• Work instruction: Take from the listing each line that has the string "fibrotic".

• Data excerpts:

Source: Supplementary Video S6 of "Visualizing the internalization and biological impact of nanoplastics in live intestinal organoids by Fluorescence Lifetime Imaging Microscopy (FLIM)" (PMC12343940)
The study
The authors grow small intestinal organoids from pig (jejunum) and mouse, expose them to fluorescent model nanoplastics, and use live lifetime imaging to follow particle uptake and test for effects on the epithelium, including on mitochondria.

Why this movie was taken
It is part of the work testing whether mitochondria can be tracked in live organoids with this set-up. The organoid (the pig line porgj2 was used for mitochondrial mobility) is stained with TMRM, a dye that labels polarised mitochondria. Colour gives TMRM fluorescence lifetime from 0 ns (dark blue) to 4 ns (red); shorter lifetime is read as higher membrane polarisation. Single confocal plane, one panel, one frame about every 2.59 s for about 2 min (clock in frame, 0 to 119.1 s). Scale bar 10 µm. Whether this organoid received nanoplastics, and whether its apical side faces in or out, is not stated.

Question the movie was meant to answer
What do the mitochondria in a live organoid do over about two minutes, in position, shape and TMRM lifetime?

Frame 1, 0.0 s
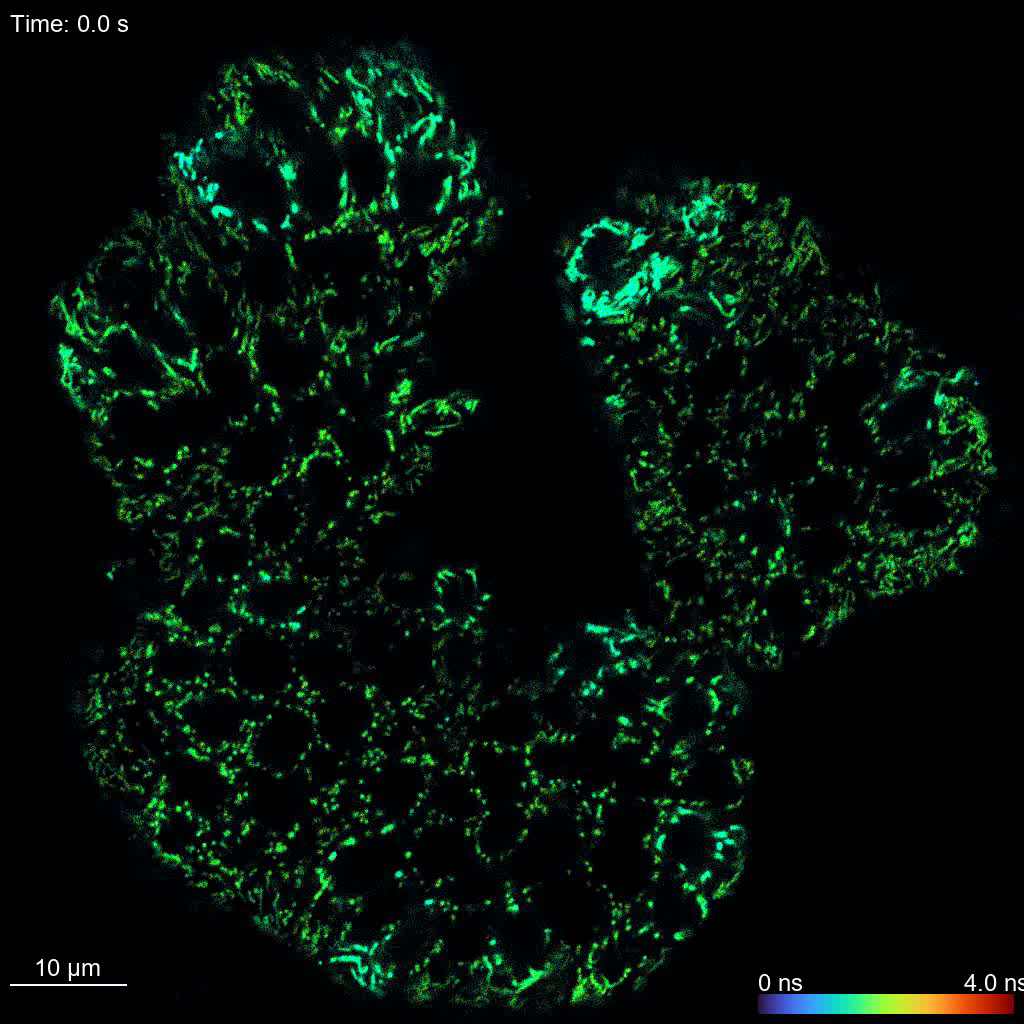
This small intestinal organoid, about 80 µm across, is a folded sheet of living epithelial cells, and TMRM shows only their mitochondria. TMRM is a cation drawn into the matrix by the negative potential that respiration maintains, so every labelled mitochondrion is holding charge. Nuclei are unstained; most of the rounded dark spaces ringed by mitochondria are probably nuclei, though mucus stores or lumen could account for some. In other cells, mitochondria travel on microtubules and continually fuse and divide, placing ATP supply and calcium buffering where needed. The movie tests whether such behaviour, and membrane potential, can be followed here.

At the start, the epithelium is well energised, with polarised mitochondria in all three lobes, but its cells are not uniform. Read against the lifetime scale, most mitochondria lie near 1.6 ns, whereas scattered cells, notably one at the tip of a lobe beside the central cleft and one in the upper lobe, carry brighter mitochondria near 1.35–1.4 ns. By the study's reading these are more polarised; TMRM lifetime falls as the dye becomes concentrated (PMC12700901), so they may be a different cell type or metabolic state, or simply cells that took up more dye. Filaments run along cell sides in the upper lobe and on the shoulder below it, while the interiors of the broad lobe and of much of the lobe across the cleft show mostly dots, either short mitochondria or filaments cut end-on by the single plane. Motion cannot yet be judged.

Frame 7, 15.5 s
==
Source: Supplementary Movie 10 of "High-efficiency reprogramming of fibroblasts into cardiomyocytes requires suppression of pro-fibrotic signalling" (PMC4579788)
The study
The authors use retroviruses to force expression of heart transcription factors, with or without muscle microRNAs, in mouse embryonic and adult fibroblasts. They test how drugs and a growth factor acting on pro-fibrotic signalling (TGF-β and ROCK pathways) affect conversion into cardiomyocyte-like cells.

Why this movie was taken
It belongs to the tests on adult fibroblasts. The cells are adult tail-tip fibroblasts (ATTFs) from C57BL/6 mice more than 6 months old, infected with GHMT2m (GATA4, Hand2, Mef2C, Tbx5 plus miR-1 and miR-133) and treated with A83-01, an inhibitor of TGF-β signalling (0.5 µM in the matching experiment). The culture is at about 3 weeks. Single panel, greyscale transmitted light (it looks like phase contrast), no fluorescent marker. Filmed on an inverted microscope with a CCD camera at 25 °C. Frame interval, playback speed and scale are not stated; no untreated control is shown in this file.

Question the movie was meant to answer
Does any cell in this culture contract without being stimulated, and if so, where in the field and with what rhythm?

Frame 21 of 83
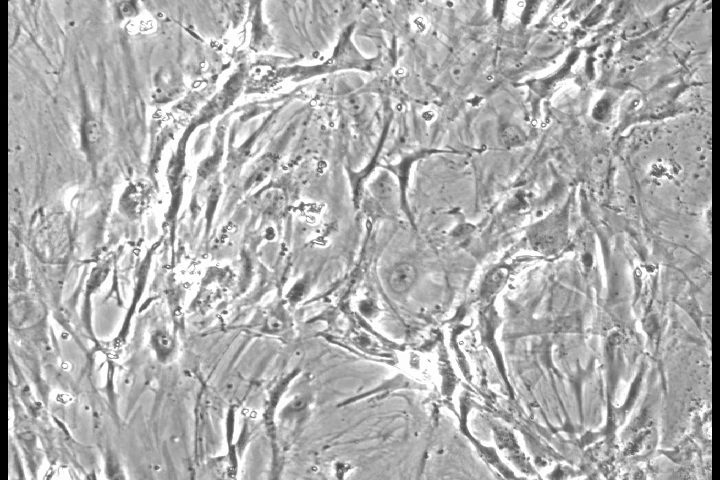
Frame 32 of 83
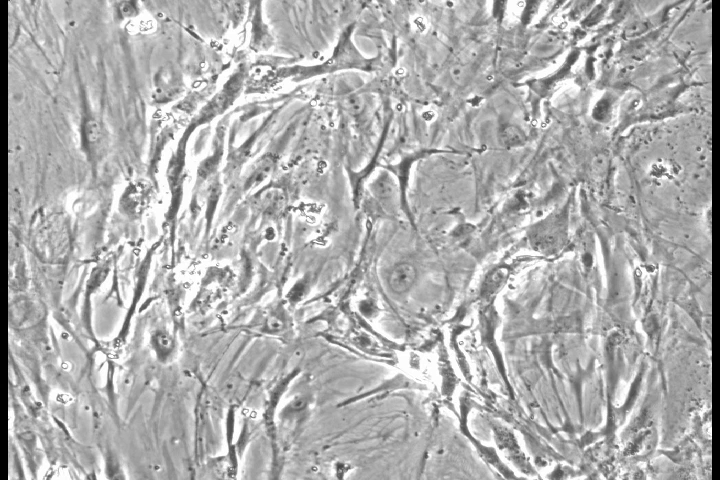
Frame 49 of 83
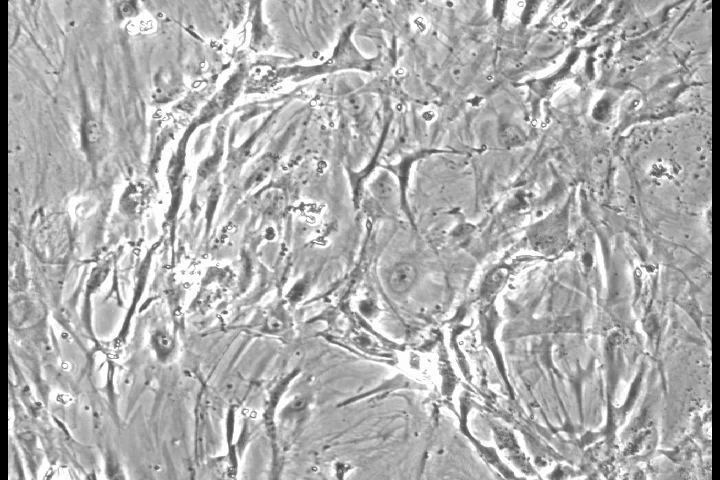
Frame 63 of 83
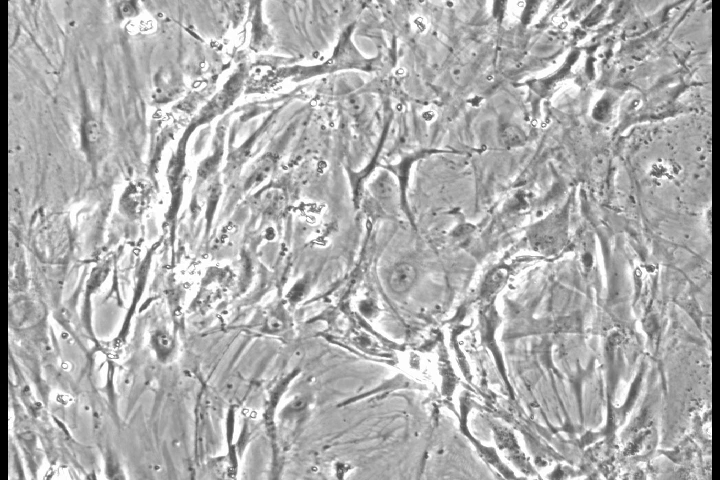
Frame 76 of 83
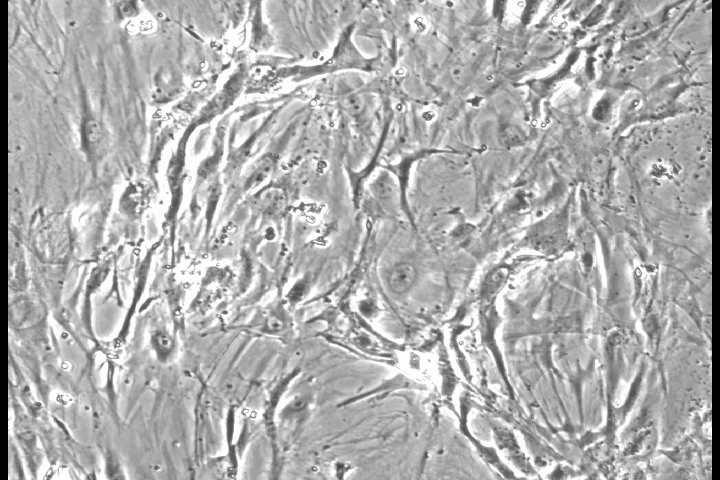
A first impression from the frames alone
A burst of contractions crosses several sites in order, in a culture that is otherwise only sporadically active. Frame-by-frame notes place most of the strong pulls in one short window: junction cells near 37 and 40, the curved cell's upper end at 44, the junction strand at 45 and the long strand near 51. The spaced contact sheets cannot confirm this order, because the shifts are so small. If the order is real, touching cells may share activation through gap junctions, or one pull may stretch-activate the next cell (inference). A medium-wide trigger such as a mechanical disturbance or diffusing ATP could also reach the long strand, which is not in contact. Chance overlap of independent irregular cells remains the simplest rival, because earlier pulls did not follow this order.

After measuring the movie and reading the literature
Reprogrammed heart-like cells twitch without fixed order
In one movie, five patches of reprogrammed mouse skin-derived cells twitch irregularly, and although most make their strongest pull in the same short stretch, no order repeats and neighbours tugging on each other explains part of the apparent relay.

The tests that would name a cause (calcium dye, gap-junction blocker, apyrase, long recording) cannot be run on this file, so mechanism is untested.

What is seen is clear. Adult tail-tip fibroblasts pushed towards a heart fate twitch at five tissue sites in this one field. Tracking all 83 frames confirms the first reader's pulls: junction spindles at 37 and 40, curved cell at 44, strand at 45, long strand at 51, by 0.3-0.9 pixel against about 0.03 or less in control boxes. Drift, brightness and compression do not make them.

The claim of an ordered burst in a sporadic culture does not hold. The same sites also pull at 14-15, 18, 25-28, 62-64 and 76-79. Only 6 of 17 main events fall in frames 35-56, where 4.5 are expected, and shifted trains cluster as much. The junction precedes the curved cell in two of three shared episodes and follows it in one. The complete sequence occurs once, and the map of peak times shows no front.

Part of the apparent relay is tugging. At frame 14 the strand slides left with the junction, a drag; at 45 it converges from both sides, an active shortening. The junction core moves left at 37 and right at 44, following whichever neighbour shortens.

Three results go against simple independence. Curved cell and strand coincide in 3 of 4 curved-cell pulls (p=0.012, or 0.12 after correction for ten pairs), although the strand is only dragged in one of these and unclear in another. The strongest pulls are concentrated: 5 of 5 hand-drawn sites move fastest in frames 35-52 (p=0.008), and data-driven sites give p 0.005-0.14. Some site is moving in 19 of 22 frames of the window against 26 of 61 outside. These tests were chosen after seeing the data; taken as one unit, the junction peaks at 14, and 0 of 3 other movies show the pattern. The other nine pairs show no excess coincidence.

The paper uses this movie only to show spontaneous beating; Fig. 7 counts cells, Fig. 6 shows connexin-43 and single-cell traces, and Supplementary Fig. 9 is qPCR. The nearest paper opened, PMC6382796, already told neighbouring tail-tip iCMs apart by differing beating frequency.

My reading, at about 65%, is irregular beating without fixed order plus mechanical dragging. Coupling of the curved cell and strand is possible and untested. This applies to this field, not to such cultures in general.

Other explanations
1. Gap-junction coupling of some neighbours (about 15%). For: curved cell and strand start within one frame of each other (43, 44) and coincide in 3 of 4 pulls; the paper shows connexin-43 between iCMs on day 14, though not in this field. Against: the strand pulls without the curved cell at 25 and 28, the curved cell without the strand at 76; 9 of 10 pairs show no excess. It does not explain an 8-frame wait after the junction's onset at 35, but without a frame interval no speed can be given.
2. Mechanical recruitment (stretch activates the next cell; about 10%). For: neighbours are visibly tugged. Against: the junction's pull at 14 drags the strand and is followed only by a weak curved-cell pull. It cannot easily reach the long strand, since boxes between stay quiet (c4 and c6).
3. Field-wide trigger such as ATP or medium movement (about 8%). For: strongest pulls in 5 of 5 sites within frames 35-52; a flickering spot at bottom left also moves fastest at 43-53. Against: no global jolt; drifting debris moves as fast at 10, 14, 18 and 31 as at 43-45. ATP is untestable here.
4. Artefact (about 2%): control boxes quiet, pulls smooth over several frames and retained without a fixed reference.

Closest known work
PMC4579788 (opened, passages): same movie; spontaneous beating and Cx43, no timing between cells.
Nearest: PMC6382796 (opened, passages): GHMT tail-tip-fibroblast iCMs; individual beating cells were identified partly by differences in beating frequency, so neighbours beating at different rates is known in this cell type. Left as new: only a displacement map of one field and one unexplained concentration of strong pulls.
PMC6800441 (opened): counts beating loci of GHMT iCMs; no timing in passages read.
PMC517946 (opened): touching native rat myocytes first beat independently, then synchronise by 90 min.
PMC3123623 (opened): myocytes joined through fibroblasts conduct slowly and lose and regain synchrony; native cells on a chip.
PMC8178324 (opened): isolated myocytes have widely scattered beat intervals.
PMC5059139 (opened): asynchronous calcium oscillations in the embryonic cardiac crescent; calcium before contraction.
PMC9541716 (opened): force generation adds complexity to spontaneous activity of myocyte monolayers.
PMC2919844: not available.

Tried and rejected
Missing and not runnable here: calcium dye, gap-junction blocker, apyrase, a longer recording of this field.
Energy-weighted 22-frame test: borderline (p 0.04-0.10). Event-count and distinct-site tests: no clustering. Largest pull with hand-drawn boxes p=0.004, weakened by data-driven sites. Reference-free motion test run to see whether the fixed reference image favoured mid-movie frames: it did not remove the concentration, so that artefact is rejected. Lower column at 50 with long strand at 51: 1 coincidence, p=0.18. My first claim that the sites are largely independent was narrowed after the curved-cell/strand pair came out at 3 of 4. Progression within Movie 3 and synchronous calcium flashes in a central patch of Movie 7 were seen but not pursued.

• Answer to the exercise:
Source: Supplementary Movie 10 of "High-efficiency reprogramming of fibroblasts into cardiomyocytes requires suppression of pro-fibrotic signalling" (PMC4579788)
The authors use retroviruses to force expression of heart transcription factors, with or without muscle microRNAs, in mouse embryonic and adult fibroblasts. They test how drugs and a growth factor acting on pro-fibrotic signalling (TGF-β and ROCK pathways) affect conversion into cardiomyocyte-like cells.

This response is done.